1.2.4.3 FLS细胞蛋白的提取和检测
收集上述各组FLS细胞,按说明书提取细胞总蛋白。采用12%分离胶和5%浓缩胶进行聚丙烯酰胺凝胶电泳分离蛋白,PVDF转模后以含5%牛奶的TBST封闭液中封闭2 h。一抗4 ℃孵育过夜,二抗37 ℃孵育2 h。一抗4 ℃孵育过夜,二抗37 ℃孵育2 h。应用凝胶成像系统拍照,通过Image.Pro Plus图像分析综合光密度值,以各组GAPDH作为标准参照,标准化其相应组COX的蛋白表达量。

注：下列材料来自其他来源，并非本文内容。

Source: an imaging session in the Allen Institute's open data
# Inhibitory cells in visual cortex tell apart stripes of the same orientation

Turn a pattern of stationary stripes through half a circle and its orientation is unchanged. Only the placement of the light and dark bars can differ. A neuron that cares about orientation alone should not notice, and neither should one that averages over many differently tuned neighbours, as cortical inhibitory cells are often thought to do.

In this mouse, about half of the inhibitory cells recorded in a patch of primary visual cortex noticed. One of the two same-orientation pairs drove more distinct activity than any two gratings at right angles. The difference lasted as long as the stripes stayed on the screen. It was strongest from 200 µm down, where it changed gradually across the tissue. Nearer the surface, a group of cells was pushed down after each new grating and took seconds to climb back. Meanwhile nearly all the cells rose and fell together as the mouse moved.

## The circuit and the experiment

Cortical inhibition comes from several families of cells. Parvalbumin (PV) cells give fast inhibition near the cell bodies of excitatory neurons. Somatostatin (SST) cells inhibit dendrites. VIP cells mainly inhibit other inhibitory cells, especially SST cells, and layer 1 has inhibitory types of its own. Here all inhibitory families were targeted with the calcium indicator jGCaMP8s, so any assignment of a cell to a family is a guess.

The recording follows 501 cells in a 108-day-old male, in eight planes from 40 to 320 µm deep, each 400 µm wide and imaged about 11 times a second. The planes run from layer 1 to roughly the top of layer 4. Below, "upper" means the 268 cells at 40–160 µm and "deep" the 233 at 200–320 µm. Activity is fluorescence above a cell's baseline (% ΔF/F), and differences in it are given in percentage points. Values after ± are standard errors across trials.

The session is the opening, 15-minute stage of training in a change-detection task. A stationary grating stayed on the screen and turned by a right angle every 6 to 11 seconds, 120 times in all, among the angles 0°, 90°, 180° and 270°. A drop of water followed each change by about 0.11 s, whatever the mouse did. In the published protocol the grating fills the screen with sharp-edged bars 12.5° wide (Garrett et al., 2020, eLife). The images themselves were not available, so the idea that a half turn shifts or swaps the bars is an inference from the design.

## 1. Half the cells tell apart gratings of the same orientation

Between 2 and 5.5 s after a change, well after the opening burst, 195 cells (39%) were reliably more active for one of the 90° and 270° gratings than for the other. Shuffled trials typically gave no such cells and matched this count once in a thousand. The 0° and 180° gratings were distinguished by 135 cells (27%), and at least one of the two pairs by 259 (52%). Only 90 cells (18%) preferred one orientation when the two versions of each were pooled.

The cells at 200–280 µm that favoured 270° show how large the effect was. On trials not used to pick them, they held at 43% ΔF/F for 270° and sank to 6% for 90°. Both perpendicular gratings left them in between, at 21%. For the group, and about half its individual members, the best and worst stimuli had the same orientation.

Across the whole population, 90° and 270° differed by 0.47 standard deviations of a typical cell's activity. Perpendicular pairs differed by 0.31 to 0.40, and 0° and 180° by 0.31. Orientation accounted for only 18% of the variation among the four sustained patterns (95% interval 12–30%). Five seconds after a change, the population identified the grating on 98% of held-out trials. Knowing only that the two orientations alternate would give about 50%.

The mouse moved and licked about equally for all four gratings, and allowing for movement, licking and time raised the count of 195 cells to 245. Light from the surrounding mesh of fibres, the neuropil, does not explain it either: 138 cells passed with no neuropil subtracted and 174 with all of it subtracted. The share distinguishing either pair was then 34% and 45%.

CON组,1.25、2.50、5.00、10.00、20.00、40.00、80.00、160.00 ng·mL-1TNF-α处理组FLS细胞存活率分别为(100.2±1.2)%、(100.5±2.2)%、(100.5±1.1)%、(107.3±1.1)%、(112.0±2.1)%、(110.2±1.3)%、(104.9±1.4)%、(103.3±1.1)%、(101.4±1.2)%;5.00、10.00、20.00、40.00、80.00 ng·mL-1TNF-α处理组FLS细胞存活率显著高于CON组,差异均有统计学意义(P<0.05)。结果表明,以10.00 ng·mL-1的TNF-α与FLS细胞共同孵育24 h后,FLS细胞存活率最高。因此,本研究选用10 ng·mL-1的TNF-α与FLS细胞共同孵育24 h进行后续试验。

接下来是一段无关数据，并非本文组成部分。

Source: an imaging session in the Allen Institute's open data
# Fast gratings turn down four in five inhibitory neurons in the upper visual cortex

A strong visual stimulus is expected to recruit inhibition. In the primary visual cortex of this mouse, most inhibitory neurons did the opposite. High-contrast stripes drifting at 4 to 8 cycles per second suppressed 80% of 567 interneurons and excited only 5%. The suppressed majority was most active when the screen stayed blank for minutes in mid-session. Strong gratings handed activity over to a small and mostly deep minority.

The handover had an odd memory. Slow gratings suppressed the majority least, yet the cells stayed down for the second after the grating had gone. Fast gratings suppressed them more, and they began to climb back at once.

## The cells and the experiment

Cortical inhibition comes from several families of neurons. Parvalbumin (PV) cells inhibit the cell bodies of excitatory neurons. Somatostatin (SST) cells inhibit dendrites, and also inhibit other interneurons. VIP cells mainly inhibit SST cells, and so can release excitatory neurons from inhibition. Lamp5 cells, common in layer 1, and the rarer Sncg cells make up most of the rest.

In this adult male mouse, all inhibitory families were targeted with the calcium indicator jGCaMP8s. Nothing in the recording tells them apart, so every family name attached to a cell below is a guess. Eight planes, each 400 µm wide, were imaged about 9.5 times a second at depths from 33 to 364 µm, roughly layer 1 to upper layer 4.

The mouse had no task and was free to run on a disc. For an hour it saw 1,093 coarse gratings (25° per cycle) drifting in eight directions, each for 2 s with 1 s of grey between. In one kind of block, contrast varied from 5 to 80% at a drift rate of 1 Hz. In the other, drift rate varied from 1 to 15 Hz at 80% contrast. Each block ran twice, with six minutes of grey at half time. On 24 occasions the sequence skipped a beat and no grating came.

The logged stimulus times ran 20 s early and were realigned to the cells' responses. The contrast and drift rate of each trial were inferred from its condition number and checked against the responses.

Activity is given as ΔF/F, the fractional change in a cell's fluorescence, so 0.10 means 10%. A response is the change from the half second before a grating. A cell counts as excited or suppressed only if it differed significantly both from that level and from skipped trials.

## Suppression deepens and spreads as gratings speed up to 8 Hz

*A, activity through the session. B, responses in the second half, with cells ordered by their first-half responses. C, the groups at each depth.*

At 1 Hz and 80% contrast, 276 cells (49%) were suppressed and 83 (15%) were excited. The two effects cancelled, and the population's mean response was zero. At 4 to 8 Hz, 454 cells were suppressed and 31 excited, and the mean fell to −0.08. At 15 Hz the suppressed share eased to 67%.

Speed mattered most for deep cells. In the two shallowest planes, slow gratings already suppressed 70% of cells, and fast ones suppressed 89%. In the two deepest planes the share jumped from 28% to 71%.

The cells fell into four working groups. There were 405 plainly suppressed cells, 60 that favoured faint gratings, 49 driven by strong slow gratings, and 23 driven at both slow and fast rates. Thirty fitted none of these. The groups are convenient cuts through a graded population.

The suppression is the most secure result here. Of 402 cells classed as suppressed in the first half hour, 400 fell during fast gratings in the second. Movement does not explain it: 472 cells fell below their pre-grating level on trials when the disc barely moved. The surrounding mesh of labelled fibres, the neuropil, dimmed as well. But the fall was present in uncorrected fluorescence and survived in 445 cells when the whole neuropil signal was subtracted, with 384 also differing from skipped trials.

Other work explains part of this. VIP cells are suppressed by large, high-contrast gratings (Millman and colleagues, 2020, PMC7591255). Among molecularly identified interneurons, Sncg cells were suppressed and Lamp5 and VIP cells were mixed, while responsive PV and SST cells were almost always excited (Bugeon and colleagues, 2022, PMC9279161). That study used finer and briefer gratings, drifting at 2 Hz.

CON组,TNF-α组,0.5、1.0、1.5、2.0、2.5、3.0、3.5、4.0、4.5、5.0 μg·mL-1Dio处理组FLS细胞存活率分别为(100.7±0.5)%、(111.7±2.2)%、(109.8±2.4)%、(83.7±0.5)%、(73.3±0.3)%、(56.8±0.5)%、(55.5±0.3)%、(46.0±0.8)%、(41.4±1.6)%、(29.8±0.2)%、(28.4±0.4)%、(23.6±0.4)%;结果显示,当Dio≥1.0 μg·mL-1时呈剂量依赖性抑制TNF-α诱导的FLS细胞增殖,差异有统计学意义(P<0.05),Dio对TNF-α诱导的FLS细胞的IC50在2~3 μg·mL-1,因此,本研究Dio 1组、Dio 2组、Dio 3组、Dio 4组设定剂量为1、2、3、4 μg·mL-1。
TNF-α组COX1 mRNA表达水平较CON组显著增加(P<0.01),Dio 3组、Dio 4组COX1 mRNA表达水平较TNF-α组显著减少(P<0.05或P<0.01),Dio 1组、Dio 2组COX1 mRNA表达水平与TNF-α组比较差异无统计学意义(P>0.05)。TNF-α组COX2 mRNA和蛋白表达水平较CON组均显著增加(P<0.01);Dio 1组、Dio 2组、Dio 3组COX2 mRNA表达水平较TNF-α组显著减少(P<0.05或P<0.01),Dio 4组COX2 mRNA表达水平与TNF-α组比较差异无统计学意义(P>0.05);Dio 1组、Dio 2组、Dio 3组、Dio 4组COX2蛋白表达水平较TNF-α组显著减少(P<0.01),且呈剂量依赖性的下调。见表1。
表1 各组FLS细胞COX表达水平比较
RA是公认的难以治愈的系统性自身免疫疾病,临床患者主要表现为关节肿胀、畸形,甚至功能丧失、残疾等,严重影响患者的生活质量[6]。薯蓣皂苷是生产甾体激素类药物的重要基础原,目前已有研究[7]表明在大鼠滑膜细胞系RSC-364的RA疾病模型中,薯蓣皂苷能够通过抑制STAT3蛋白表达和NF-κB p65活性减少VEGF在mRNA的表达,达到治疗RA的作用。此外,在CIA大鼠模型中,薯蓣皂苷能显著降低大鼠足爪组织中TNF-α炎性因子的含量,且能明显降低滑膜组织中COX2表达,从而减少PGE2的合成,发挥抗炎的作用[8]。
COX是合成各种前列腺素的关键酶,COX有两种同工酶,即体内固有的组成型COX1和正常表达极低、经诱导后大量表达的诱导性COX2[9]。NSAIDs作为COX的制剂在临床上广泛应用于RA的治疗,并取得了良好的治疗效果,表明COX在RA的发展过程中具有重要作用。有研究[10]发现,NSAIDs治疗RA的机制主要是由于抑制RA诱发的COX2大量表达,影响PGE2的合成,从而达到治疗效果。同时NSAIDs治疗RA过程中的不良反应主要是由于其对COX1的高度抑制引起的[11]。因此,在探索RA治疗用药的过程中,要保证既能有效抑制COX2的过量表达,又要考虑到对COX1表达无明显影响。本实验结果表明Dio≤3 μg·mL-1时能不同程度地降低TNF-α诱导的CIA大鼠FLS细胞COX2 mRNA和蛋白的表达,表明了其对RA的治疗效果。同时当Dio≥3 μg·mL-1时亦能显著降低COX1的表达,表明当Dio浓度过高时可能产生一定的不良反应,因此在用于RA的治疗时要把握好Dio的用量。但是,在本实验中当Dio浓度为4 μg·mL-1时,COX2 mRNA表达显著升高而蛋白表达显著下降,可能是由于高浓度Dio作用于TNF-α诱导的CIA大鼠FLS细胞时,作用效果与CUGBP2蛋白和COX-2 3′端ARE结合相似,促进mRNA的稳定性的同时抑制其翻译过程,导致蛋白表达降低[12]。这也是后续研究所要解决的问题之一。综上所述,本研究将为临床应用Dio治疗RA提供新的实验理论依据。